Two weeks from now, I will fly from Toronto to London, then to Edinburgh. By doing so, I will be responsible for the emission of approximately one tonne of CO2. That won’t do any measurable harm on its own, but when combined with the emissions of several billion other people, it will make the world my daughter inherits poorer and more dangerous in countless ways. I know that, but I’m still going to get on the plane.
Here’s another analogy. Synthetic opioids have destroyed the lives of hundreds of thousands of people, and while low-level dealers are routinely incarcerated, none of the Sackler family has ever faced serious consequences. On the other hand, the only thing that made the last few months of my brother’s life bearable was a steady drip of those same drugs. I would fight hard against them being banned, but I would also fight hard against them being completely deregulated.
Here’s a third thought. My brother died of mesothelioma, a cancer that is caused by exposure to asbestos. We grew up in a logging town on Vancouver Island; he did cleanup work at the local sawmill as a teenager, but it took decades for the cancer to manifest. I expect it will similarly take years or decades for us to discover the effect chat bots tuned to maximize engagement have had on what young men believe about what women enjoy.

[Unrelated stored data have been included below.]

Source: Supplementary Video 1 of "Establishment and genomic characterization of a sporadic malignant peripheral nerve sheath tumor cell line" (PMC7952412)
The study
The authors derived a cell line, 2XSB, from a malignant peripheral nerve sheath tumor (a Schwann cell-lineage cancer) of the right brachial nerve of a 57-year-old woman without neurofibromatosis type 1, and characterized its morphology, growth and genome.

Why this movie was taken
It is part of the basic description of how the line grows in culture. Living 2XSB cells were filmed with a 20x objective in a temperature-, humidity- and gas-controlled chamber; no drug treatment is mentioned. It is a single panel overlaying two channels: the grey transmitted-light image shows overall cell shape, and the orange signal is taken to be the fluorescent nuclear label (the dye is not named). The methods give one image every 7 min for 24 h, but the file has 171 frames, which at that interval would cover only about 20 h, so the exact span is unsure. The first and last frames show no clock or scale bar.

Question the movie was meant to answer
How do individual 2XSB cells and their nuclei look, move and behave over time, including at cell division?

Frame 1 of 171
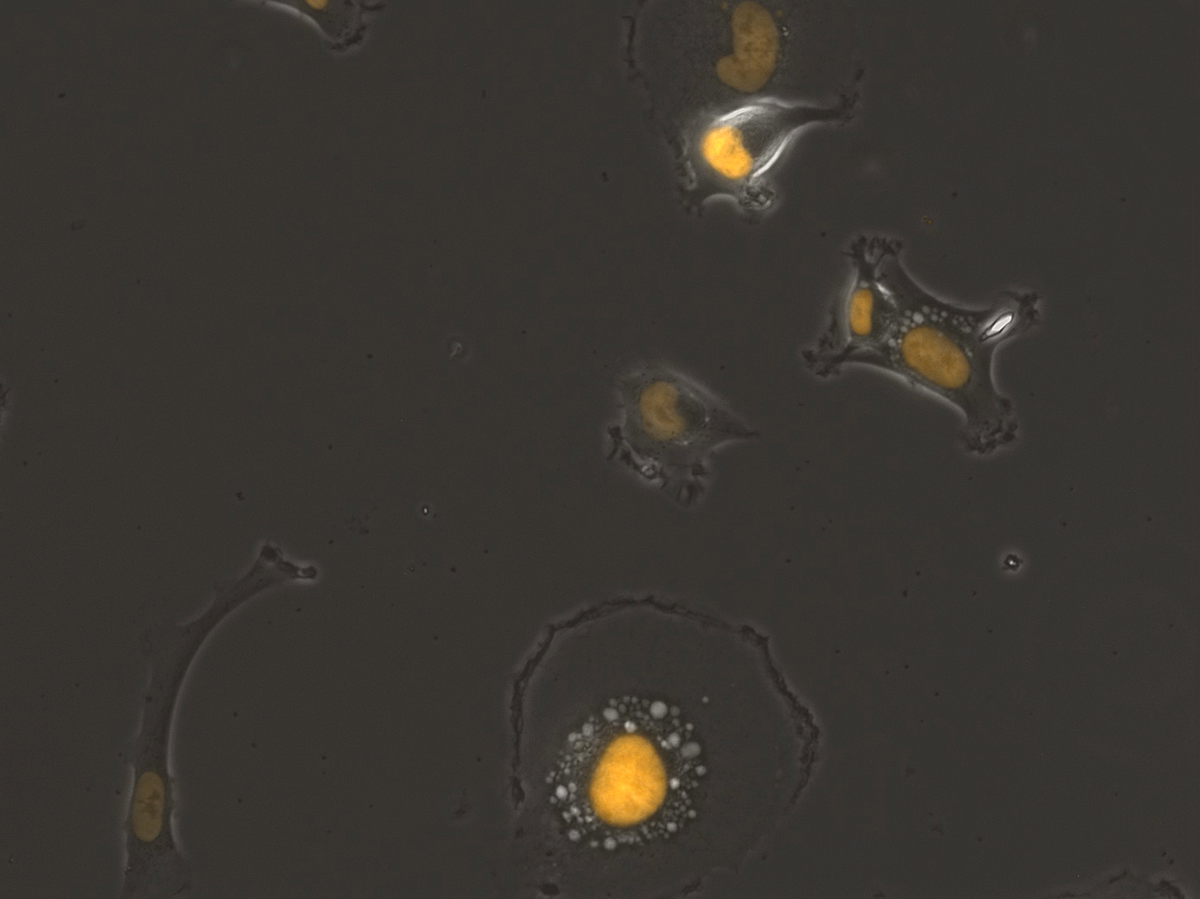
These are 2XSB cells, a cancer line of Schwann cell lineage, growing sparsely enough that each can spread and crawl with little contact from neighbours. Crawling cells generally push out thin, actin-driven lamellae, grip the substrate through integrin adhesions and pull the rear forward with myosin. To divide, they usually round up, condense their chromosomes and split them on a spindle. The movie follows both behaviours in untreated cells, with the nuclear label tracking each nucleus.

At the start the population is strikingly mixed. One slender cell extends a long process with a small expanded tip, recalling the spindle shape of Schwann cells. A giant cell has instead spread a thin lamella with a dark, ruffled rim around a very large nucleus, which is ringed by round vesicles, probably lipid droplets or vacuoles. A multipolar body holds two nuclei of unequal size, so it is either one binucleate cell or two overlapping cells. Several nuclei are indented, perhaps around the centrosome and Golgi. The thicker, phase-bright cell has a compact, strongly labelled nucleus, but label intensity could reflect DNA content, compaction or dye uptake. No condensed chromosomes are evident, so the visible nuclei appear to be in interphase; direction of movement cannot yet be judged.

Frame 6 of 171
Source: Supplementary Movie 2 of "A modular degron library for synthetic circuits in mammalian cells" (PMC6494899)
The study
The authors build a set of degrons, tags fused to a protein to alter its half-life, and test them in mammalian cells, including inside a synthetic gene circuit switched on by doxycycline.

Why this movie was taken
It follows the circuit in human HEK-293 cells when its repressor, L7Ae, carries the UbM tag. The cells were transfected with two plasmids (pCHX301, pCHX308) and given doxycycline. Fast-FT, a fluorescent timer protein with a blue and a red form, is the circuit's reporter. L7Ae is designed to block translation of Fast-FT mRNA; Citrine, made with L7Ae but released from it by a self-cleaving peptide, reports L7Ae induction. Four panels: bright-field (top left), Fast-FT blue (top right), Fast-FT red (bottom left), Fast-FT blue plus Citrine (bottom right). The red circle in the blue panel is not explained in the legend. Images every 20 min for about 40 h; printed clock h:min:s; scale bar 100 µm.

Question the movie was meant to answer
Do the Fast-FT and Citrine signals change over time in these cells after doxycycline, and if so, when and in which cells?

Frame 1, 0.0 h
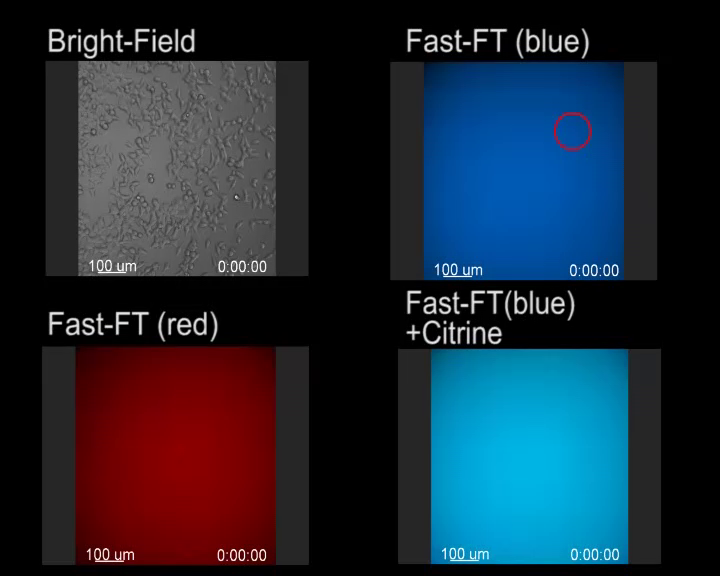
These HEK-293 cells carry a two-plasmid circuit in which a reporter and its repressor start from the same signal but one step apart. By design, doxycycline turns on the Fast-FT gene directly and, in parallel, an activator, TtgR-VP16, that then drives L7Ae, so Fast-FT gets a head start. L7Ae, an archaeal RNA-binding protein, is known to grip a kink-turn (C/D box) motif in an mRNA and hinder translation, here of the Fast-FT message. In other work, Fast-FT blue peaks about 15 minutes after synthesis and red reaches half-maximum at about 7 h (PMC8952768), so blue reports recent synthesis and red reports older protein. Fast-FT here also carries a triple ubiquitin-based tag (UbVR) that probably shortens its life. Citrine is made with L7Ae but separates from it, so it reports L7Ae production, not survival. Cells normally clip off the ubiquitin of UbM and expose an N-terminal methionine, usually a fairly stabilising end, so L7Ae probably persists. The experiment asks whether Fast-FT appears and is then shut down as L7Ae builds up.

At time zero the cells have little or no detectable reporter: none stands out as blue or Citrine, including inside the circle, though the haze could hide weak expression. One faint red speck near the centre is already present, so it cannot be a product of this induction. The population is attached and subconfluent, mostly spindly cells with open substrate between them. A few are rounded, perhaps dividing, loosely attached or dying.

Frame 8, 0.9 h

What ties all of this together for me is:
-
AI is useful.
-
It is already causing harm.
-
Saying “just don’t use it” isn’t going to have any more effect than saying “just don’t fly” (or preaching abstinence to teenagers).
-
The people driving the AI goldrush have proven that they don’t care about anything except adulation and profit.

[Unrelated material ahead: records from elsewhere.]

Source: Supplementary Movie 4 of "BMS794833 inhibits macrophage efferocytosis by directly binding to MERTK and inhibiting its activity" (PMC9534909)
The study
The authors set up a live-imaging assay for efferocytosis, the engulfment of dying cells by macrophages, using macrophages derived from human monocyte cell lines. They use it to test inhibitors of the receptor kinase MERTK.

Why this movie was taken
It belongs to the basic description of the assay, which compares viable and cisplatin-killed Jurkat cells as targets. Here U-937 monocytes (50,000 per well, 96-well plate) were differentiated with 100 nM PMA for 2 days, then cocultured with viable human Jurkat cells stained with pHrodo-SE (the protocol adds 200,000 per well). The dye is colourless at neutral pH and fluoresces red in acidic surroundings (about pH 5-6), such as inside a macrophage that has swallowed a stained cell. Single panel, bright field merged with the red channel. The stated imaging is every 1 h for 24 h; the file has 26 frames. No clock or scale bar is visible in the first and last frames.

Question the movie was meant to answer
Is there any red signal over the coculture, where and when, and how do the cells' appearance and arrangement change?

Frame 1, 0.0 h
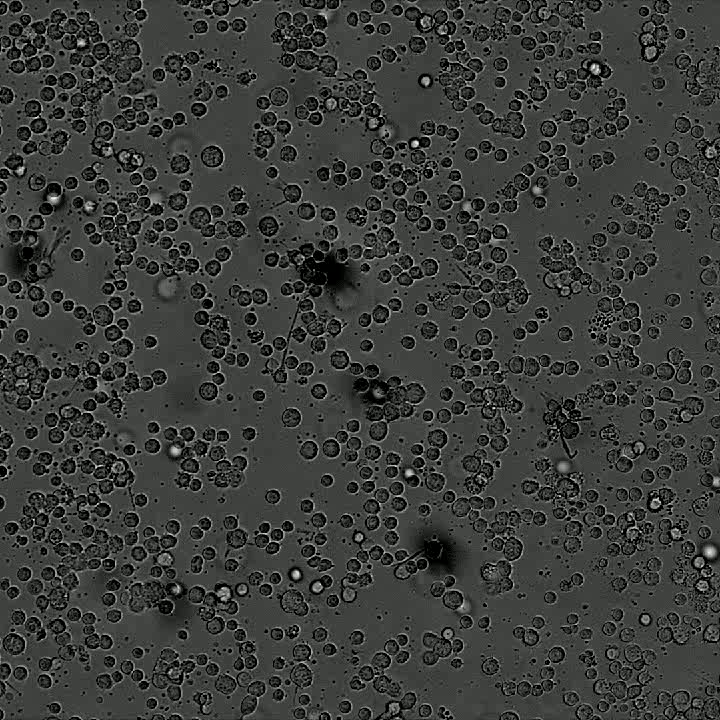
This coculture pairs an eater with a target that should not be eaten. PMA, which activates protein kinase C, has pushed the U-937 monocytes to stop dividing, adhere and become macrophage-like. Macrophages recognise dying cells largely by phosphatidylserine exposed on their surface; MERTK senses it through the bridging proteins Gas6 and protein S, then helps drive actin-based engulfment. The phagosome then acidifies as it matures. Viable Jurkat T cells keep most phosphatidylserine on the inner leaflet and carry "don't eat me" signals such as CD47, so this coculture tests how much uptake occurs without deliberate killing. pHrodo, coupled to Jurkat proteins, reports arrival in an acidic compartment rather than mere contact.

At the start, no pHrodo signal is evident, so there is no detectable acidified cargo, although cells already touch. The many small, smooth, round cells are probably Jurkat, settled singly and in loose groups; the larger, grainier ones are probably macrophages, but size alone cannot assign every cell. Most macrophage candidates are still rounded, with little spreading. A few granular, fragmented-looking cells and scattered small particles suggest that some cells are already dying or damaged, a possible source of targets even in this "viable" condition.

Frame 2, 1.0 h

We now recognize the ill effects of the cognitive pollution caused by social media. I believe current attempts to address them via age verification are naïve; I think it would be more effective to regulate or ban the use of algorithmic ranking based on personal data, but the truth is that I don’t know. I don’t know enough about how safety standards became normal for the chemical, pharmaceutical, food, and transportation industries to feel that my opinions about regulating AI are worth listening to. What I do know is that people have devoted their careers to studying these things, and would probably be willing to explain them to us if we asked.
Looking back, I’m very glad that I took the time to learn a bit about evidence-based pedagogy before telling other people how they should teach. I therefore think that before we make recommendations about what anyone ought to do about AI, we ought to find out what has and hasn’t worked elsewhere. I’ve been thinking about this for a long time, but I still don’t know how to make it happen.